--- TASK DIRECTIONS ---
Reproduce all of the data exactly as written.

(Extracted data entries)
Start of Block
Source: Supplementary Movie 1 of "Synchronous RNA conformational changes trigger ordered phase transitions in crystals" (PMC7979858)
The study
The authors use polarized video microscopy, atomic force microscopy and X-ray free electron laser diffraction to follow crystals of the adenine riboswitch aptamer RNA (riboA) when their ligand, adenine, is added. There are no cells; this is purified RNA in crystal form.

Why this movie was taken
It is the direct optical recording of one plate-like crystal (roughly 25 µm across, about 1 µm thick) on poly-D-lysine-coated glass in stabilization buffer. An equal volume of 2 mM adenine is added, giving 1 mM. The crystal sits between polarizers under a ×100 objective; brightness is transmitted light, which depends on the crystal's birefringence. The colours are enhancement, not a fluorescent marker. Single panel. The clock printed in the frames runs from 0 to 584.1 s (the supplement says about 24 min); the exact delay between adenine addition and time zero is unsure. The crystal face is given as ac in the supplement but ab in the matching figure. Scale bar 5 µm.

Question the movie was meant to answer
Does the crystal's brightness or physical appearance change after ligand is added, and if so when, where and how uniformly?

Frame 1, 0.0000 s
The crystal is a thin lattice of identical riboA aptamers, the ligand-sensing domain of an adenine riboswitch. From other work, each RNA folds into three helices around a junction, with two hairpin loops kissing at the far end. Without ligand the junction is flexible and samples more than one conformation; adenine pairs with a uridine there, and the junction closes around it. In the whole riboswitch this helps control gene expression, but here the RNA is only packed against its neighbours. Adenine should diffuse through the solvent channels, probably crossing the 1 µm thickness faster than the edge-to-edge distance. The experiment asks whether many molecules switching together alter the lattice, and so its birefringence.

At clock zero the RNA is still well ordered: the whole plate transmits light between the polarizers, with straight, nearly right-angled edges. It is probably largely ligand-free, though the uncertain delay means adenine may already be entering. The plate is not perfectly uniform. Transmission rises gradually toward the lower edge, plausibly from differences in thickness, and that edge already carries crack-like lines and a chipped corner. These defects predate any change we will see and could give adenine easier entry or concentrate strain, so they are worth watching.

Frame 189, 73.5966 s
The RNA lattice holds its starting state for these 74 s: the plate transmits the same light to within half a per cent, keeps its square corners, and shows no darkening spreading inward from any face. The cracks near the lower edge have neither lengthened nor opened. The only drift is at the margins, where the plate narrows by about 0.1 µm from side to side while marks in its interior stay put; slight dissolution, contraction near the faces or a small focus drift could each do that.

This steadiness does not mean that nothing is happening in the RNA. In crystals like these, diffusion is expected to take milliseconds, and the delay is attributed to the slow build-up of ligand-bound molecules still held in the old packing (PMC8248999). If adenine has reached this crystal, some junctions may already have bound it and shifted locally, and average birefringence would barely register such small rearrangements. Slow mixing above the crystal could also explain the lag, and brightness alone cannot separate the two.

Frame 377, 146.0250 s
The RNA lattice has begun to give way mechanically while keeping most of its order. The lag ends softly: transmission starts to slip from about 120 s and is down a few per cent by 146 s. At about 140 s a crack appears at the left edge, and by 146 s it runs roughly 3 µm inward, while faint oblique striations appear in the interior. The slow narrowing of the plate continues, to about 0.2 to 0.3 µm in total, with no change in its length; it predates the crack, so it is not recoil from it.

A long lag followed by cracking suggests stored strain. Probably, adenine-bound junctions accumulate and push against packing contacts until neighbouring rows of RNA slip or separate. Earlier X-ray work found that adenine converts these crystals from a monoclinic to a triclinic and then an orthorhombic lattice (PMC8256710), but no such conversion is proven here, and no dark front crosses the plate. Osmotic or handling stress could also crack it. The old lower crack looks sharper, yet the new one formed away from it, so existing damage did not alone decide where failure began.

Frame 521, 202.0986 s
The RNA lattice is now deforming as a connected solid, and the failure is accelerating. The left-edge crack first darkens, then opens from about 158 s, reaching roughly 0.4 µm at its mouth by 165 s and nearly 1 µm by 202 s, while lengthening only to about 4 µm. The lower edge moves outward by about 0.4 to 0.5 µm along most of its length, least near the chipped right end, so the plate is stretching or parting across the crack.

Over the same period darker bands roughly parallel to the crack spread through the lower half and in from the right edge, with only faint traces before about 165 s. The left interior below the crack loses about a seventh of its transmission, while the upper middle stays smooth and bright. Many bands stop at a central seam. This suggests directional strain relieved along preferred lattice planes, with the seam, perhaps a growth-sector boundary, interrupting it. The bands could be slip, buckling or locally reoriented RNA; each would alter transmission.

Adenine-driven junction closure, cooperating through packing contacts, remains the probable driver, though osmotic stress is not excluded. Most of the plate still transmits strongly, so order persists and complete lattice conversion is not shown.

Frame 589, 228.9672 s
End of Block
--- RESPONSE AREA ---
Source: Supplementary Movie 1 of "Synchronous RNA conformational changes trigger ordered phase transitions in crystals" (PMC7979858)
The study
The authors use polarized video microscopy, atomic force microscopy and X-ray free electron laser diffraction to follow crystals of the adenine riboswitch aptamer RNA (riboA) when their ligand, adenine, is added. There are no cells; this is purified RNA in crystal form.

Why this movie was taken
It is the direct optical recording of one plate-like crystal (roughly 25 µm across, about 1 µm thick) on poly-D-lysine-coated glass in stabilization buffer. An equal volume of 2 mM adenine is added, giving 1 mM. The crystal sits between polarizers under a ×100 objective; brightness is transmitted light, which depends on the crystal's birefringence. The colours are enhancement, not a fluorescent marker. Single panel. The clock printed in the frames runs from 0 to 584.1 s (the supplement says about 24 min); the exact delay between adenine addition and time zero is unsure. The crystal face is given as ac in the supplement but ab in the matching figure. Scale bar 5 µm.

Question the movie was meant to answer
Does the crystal's brightness or physical appearance change after ligand is added, and if so when, where and how uniformly?

Frame 1, 0.0000 s
The crystal is a thin lattice of identical riboA aptamers, the ligand-sensing domain of an adenine riboswitch. From other work, each RNA folds into three helices around a junction, with two hairpin loops kissing at the far end. Without ligand the junction is flexible and samples more than one conformation; adenine pairs with a uridine there, and the junction closes around it. In the whole riboswitch this helps control gene expression, but here the RNA is only packed against its neighbours. Adenine should diffuse through the solvent channels, probably crossing the 1 µm thickness faster than the edge-to-edge distance. The experiment asks whether many molecules switching together alter the lattice, and so its birefringence.

At clock zero the RNA is still well ordered: the whole plate transmits light between the polarizers, with straight, nearly right-angled edges. It is probably largely ligand-free, though the uncertain delay means adenine may already be entering. The plate is not perfectly uniform. Transmission rises gradually toward the lower edge, plausibly from differences in thickness, and that edge already carries crack-like lines and a chipped corner. These defects predate any change we will see and could give adenine easier entry or concentrate strain, so they are worth watching.

Frame 189, 73.5966 s
The RNA lattice holds its starting state for these 74 s: the plate transmits the same light to within half a per cent, keeps its square corners, and shows no darkening spreading inward from any face. The cracks near the lower edge have neither lengthened nor opened. The only drift is at the margins, where the plate narrows by about 0.1 µm from side to side while marks in its interior stay put; slight dissolution, contraction near the faces or a small focus drift could each do that.

This steadiness does not mean that nothing is happening in the RNA. In crystals like these, diffusion is expected to take milliseconds, and the delay is attributed to the slow build-up of ligand-bound molecules still held in the old packing (PMC8248999). If adenine has reached this crystal, some junctions may already have bound it and shifted locally, and average birefringence would barely register such small rearrangements. Slow mixing above the crystal could also explain the lag, and brightness alone cannot separate the two.

Frame 377, 146.0250 s
The RNA lattice has begun to give way mechanically while keeping most of its order. The lag ends softly: transmission starts to slip from about 120 s and is down a few per cent by 146 s. At about 140 s a crack appears at the left edge, and by 146 s it runs roughly 3 µm inward, while faint oblique striations appear in the interior. The slow narrowing of the plate continues, to about 0.2 to 0.3 µm in total, with no change in its length; it predates the crack, so it is not recoil from it.

A long lag followed by cracking suggests stored strain. Probably, adenine-bound junctions accumulate and push against packing contacts until neighbouring rows of RNA slip or separate. Earlier X-ray work found that adenine converts these crystals from a monoclinic to a triclinic and then an orthorhombic lattice (PMC8256710), but no such conversion is proven here, and no dark front crosses the plate. Osmotic or handling stress could also crack it. The old lower crack looks sharper, yet the new one formed away from it, so existing damage did not alone decide where failure began.

Frame 521, 202.0986 s
The RNA lattice is now deforming as a connected solid, and the failure is accelerating. The left-edge crack first darkens, then opens from about 158 s, reaching roughly 0.4 µm at its mouth by 165 s and nearly 1 µm by 202 s, while lengthening only to about 4 µm. The lower edge moves outward by about 0.4 to 0.5 µm along most of its length, least near the chipped right end, so the plate is stretching or parting across the crack.

Over the same period darker bands roughly parallel to the crack spread through the lower half and in from the right edge, with only faint traces before about 165 s. The left interior below the crack loses about a seventh of its transmission, while the upper middle stays smooth and bright. Many bands stop at a central seam. This suggests directional strain relieved along preferred lattice planes, with the seam, perhaps a growth-sector boundary, interrupting it. The bands could be slip, buckling or locally reoriented RNA; each would alter transmission.

Adenine-driven junction closure, cooperating through packing contacts, remains the probable driver, though osmotic stress is not excluded. Most of the plate still transmits strongly, so order persists and complete lattice conversion is not shown.

Frame 589, 228.9672 s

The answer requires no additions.